Targeting the oxidative stress response system of fungi with redox-potent chernosensitizing agents

The cellular antioxidant system is a target in the antifungal action of amphotericin B (AMB) and itraconazole (ITZ), in filamentous fungi. The sakA Delta mutant of Aspergillus fumigatus, a mitogen-activated protein kinase (MARK) gene deletion mutant in the antioxidant system, was found to be more sensitive to AMB or ITZ than other A. fumigatus strains, a wild type and a mpkC Delta mutant (a MARK gene deletion mutant in the polyalcohol sugar utilization system). Complete fungal kill (>= 99.9%) by ITZ or AMB was also achieved by much lower dosages for the sakA Delta mutant than for the other strains. It appears msnA, an Aspergillus ortholog to Saccharomyces cerevisiae MSN2 (encoding a stress-responsive C2H2-type zinc-finger regulator) and sakA and/or mpkC (upstream MAPKs) are in the same stress response network under tert-butyl hydroperoxide (t-BuOOH)-, hydrogen peroxide (H2O2)- or AMB-triggered toxicity.
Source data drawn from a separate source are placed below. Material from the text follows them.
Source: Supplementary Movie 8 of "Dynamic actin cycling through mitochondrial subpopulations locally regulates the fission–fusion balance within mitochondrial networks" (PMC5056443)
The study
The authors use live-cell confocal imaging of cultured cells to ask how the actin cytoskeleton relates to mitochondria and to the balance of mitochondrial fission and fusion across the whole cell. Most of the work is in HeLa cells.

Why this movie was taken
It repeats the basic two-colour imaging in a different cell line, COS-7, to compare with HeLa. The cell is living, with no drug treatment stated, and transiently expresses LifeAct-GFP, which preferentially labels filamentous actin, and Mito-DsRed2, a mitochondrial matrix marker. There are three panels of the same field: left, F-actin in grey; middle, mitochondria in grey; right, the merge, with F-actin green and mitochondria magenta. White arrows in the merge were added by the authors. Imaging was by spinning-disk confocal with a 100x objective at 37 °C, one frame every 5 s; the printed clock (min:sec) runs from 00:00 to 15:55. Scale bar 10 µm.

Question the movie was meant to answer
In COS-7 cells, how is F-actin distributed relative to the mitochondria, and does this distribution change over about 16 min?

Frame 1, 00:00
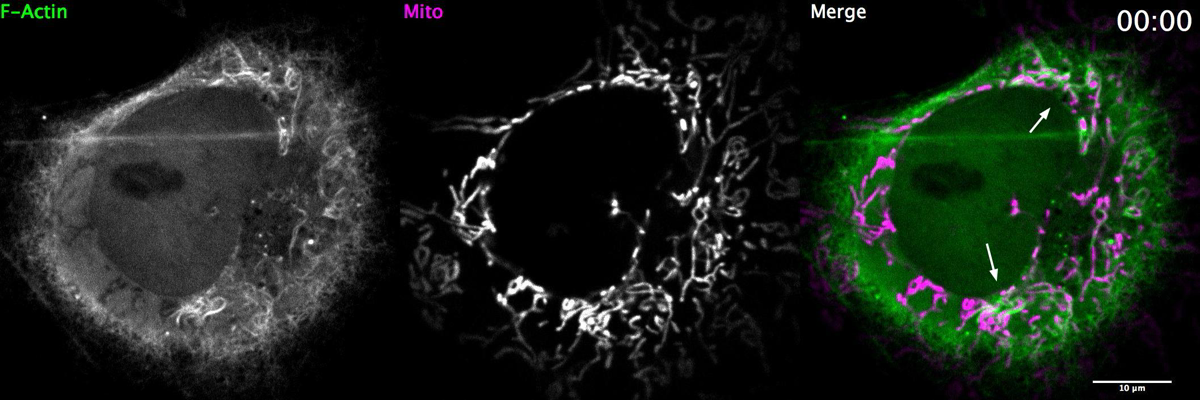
This COS-7 cell holds its mitochondria as a dynamic population that divides and fuses. Division depends on the dynamin-like GTPase Drp1, and fusion on mitofusins and OPA1. In other work, actin polymerised at mitochondria by formins such as INF2 or by Arp2/3 helps Drp1 constrict them, so where filaments assemble could bias the balance locally. The movie asks whether actin treats all mitochondria alike, and whether that pattern changes over 16 minutes.

At the start it does not treat them alike. LifeAct marks a dense filament meshwork toward the cell margin, but it also traces bright loops and outlines around mitochondria in two perinuclear groups, near the authors' arrows, with fainter loops on coiled mitochondria farther out on the flank that joins them. A small actin curl also coincides with the mitochondrion lying within the nuclear outline. The mitochondria on the opposite flank of the nucleus lack such coats; there some appear as dark gaps in the diffuse cytoplasmic LifeAct. The even nuclear haze, excluded from the nucleolus, is probably unbound or monomer-bound probe rather than filaments.

Mitochondria in both kinds of region include short rods and longer, curved tubules, so actin's presence does not yet predict a shape. One frame cannot show whether these coats are fixed or transient, or whether fission is under way.

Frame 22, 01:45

Of note is that ITZ-sensitive yeast pathogens were also sensitive to t-BuOOH, showing a connection between ITZ sensitivity and antioxidant capacity of fungi. Enhanced antifungal activity of AMB or ITZ was achieved when these drugs were co-applied with redox-potent natural compounds, 2,3-dihydroxybenzaldehyde, thymol or salicylaldehyde, as chemosensitizing agents. We concluded that redox-potent compounds, which target the antioxidant system in fungi, possess a chemosensitizing capacity to enhance efficacy of conventional drugs.